## Exercise prompt
In the records below, repeat exactly the lines between the line holding "How do the bacteria" and the line holding "Frame 215, 4.8 h", inclusive, and drop the pictures.

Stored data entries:
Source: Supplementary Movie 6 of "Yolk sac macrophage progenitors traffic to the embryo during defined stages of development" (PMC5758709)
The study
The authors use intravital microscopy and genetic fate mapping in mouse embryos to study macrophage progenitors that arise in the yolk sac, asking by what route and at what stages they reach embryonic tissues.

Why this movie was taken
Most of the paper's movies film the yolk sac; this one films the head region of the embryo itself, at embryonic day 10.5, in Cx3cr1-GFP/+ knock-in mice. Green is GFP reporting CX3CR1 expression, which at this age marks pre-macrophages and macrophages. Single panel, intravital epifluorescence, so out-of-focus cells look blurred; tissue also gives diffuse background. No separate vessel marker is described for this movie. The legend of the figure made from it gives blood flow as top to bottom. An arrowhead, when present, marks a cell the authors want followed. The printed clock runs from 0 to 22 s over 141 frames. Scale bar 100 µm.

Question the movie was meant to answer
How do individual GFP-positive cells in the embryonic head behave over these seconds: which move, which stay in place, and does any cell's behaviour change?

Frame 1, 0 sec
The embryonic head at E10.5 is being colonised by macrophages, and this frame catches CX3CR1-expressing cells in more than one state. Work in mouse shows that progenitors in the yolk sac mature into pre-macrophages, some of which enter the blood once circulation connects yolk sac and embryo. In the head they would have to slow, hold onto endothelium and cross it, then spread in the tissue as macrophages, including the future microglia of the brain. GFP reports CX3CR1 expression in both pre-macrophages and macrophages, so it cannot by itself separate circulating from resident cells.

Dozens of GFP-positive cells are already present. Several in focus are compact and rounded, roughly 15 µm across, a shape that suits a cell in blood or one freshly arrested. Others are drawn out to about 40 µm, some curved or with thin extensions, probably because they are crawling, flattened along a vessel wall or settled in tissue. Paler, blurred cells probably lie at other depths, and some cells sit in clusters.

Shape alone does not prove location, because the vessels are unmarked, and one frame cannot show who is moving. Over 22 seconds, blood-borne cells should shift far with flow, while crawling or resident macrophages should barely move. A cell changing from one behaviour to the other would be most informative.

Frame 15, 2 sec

* * *

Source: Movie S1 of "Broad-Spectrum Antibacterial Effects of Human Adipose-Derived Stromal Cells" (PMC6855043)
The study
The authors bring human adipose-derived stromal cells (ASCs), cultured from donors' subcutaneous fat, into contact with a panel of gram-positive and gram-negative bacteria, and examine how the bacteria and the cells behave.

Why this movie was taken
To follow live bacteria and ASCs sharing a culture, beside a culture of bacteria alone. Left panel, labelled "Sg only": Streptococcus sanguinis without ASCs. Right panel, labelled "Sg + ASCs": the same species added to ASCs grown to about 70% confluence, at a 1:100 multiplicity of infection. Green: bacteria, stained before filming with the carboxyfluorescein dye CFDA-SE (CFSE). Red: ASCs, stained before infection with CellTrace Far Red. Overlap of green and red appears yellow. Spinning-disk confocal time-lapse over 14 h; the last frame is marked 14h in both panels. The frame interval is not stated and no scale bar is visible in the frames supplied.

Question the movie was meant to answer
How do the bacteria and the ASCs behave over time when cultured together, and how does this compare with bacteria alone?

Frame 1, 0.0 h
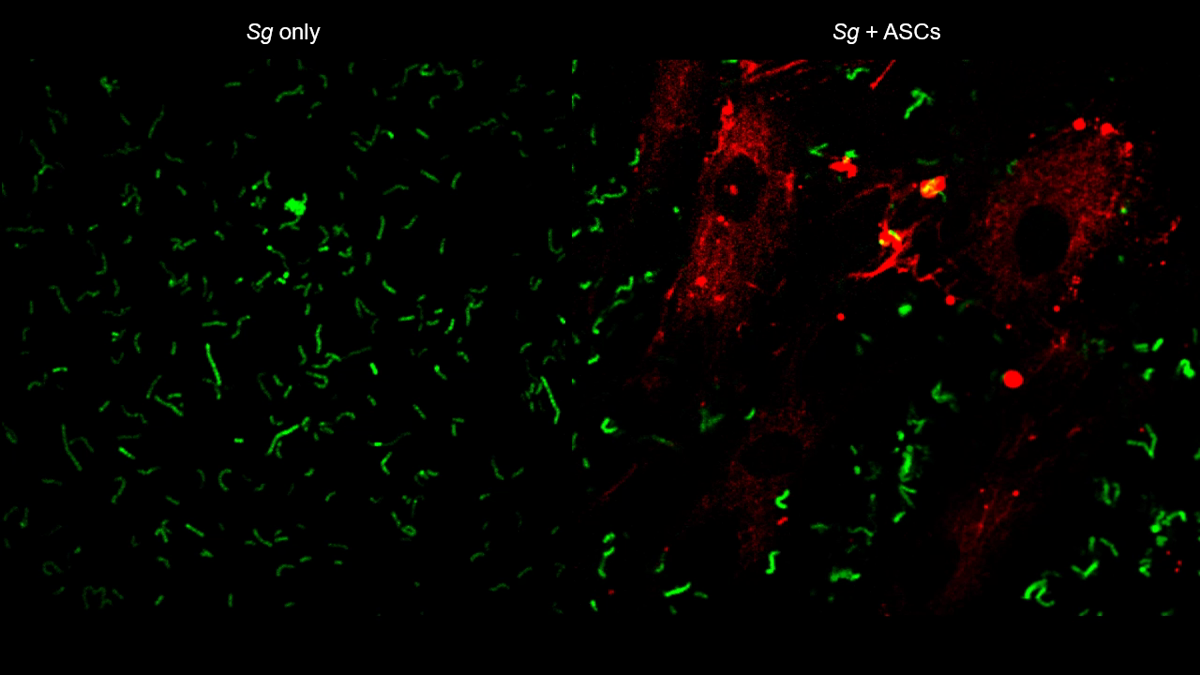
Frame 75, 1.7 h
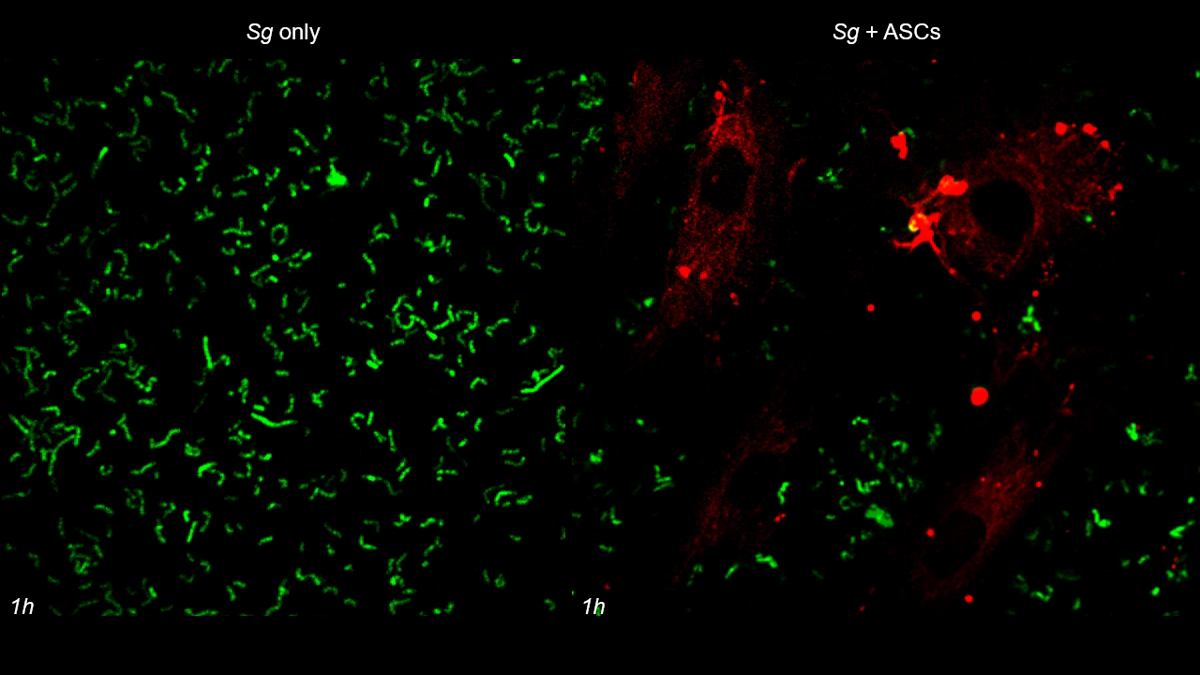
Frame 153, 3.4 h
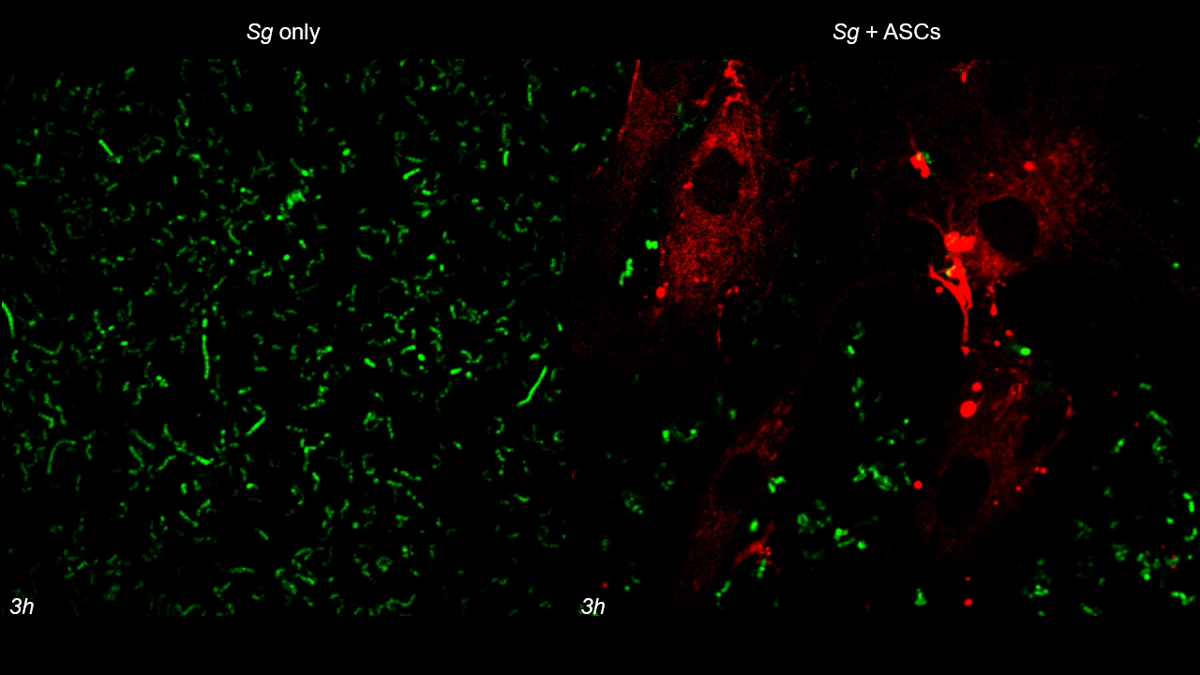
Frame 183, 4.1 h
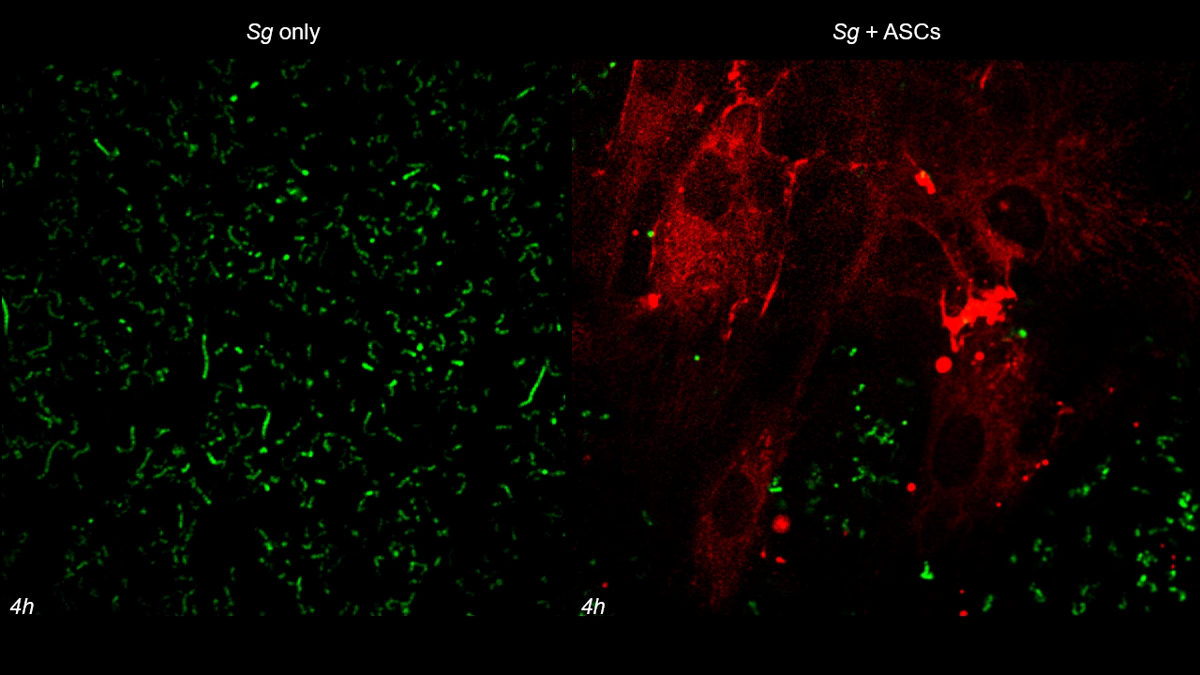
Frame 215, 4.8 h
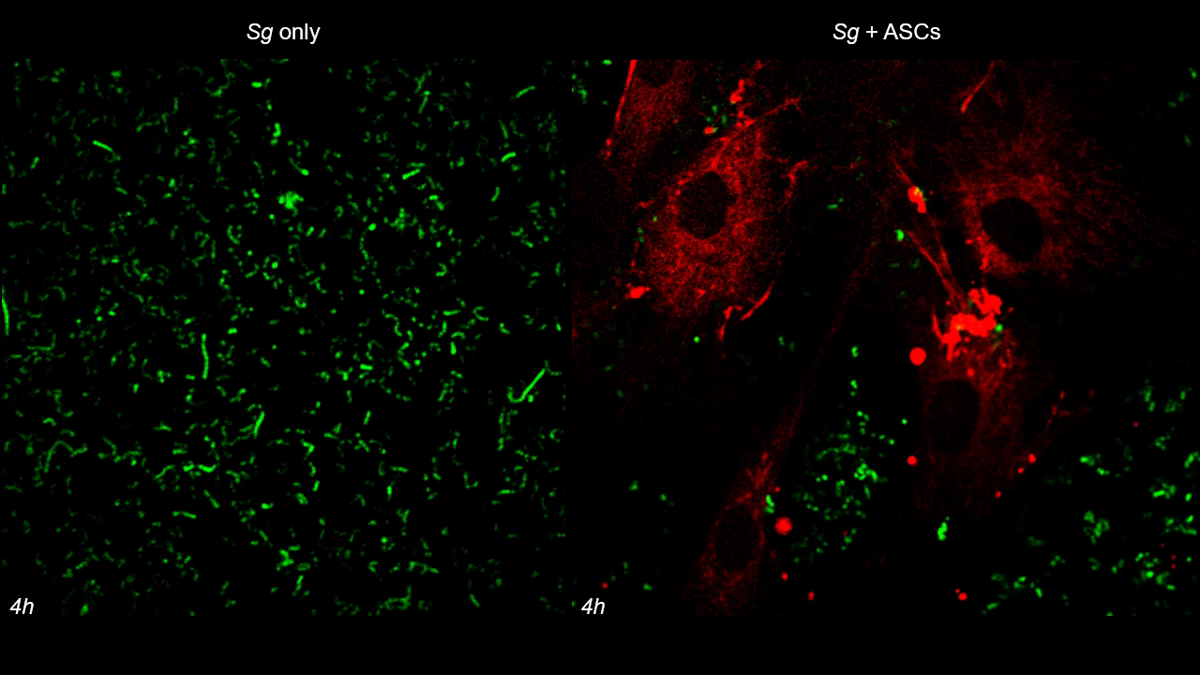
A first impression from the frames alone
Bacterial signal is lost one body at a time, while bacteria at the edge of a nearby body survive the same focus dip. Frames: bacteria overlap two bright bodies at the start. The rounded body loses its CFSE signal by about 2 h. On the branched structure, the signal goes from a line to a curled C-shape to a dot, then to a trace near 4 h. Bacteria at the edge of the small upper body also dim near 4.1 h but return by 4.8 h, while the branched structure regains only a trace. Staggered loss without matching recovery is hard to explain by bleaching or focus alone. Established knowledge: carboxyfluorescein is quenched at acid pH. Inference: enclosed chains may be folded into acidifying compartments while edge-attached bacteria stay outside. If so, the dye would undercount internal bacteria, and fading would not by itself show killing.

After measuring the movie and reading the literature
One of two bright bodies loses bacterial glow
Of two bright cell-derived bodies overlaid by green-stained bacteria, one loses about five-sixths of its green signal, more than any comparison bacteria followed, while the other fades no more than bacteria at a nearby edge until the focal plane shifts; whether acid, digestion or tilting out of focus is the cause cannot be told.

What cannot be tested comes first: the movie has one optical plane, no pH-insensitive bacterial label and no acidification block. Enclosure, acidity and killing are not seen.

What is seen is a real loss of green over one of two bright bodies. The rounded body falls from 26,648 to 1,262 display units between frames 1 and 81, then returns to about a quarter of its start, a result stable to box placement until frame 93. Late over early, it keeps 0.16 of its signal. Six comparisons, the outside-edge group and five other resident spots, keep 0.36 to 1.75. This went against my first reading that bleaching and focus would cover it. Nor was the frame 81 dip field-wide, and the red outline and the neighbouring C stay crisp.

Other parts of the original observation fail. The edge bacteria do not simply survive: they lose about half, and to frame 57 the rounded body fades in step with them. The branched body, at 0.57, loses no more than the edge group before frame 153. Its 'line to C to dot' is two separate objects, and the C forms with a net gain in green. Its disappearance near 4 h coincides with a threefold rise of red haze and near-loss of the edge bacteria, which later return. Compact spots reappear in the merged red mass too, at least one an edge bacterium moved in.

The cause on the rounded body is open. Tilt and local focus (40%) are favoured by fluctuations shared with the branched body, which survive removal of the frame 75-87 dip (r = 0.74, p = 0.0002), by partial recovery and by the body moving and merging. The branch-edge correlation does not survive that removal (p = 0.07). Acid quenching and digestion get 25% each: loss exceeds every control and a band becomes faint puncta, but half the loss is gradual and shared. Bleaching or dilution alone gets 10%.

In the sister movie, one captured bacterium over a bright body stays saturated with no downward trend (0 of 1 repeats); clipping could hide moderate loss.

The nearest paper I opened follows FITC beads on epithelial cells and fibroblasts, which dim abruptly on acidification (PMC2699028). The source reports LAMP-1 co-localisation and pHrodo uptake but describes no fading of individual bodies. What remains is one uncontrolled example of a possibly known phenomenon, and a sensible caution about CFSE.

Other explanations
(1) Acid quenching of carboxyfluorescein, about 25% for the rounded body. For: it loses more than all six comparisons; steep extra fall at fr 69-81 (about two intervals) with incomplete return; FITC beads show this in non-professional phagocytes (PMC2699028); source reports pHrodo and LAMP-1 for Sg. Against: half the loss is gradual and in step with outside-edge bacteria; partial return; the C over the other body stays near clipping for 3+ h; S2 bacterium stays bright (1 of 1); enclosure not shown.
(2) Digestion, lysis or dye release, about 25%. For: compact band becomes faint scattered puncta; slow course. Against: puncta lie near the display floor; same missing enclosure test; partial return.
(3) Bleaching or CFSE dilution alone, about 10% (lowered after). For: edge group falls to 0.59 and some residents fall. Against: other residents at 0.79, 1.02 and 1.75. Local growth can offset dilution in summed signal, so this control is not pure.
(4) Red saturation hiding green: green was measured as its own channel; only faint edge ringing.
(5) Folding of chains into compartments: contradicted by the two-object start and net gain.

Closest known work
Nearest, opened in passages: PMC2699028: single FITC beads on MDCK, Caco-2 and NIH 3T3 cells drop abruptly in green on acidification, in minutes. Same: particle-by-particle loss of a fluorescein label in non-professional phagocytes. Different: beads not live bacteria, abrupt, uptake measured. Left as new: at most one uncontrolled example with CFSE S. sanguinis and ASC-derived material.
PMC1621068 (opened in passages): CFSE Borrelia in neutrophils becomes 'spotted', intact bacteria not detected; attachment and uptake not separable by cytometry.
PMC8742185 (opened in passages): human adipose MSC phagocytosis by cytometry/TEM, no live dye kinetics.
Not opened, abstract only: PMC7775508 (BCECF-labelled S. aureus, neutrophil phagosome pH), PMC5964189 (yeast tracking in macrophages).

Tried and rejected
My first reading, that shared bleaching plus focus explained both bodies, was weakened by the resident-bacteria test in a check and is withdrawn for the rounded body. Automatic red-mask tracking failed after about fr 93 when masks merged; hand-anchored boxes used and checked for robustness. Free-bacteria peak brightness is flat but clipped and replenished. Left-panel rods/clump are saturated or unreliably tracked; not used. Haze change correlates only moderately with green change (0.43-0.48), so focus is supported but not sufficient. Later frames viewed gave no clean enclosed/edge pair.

## Answer section
How do the bacteria and the ASCs behave over time when cultured together, and how does this compare with bacteria alone?

Frame 1, 0.0 h
Frame 75, 1.7 h
Frame 153, 3.4 h
Frame 183, 4.1 h
Frame 215, 4.8 h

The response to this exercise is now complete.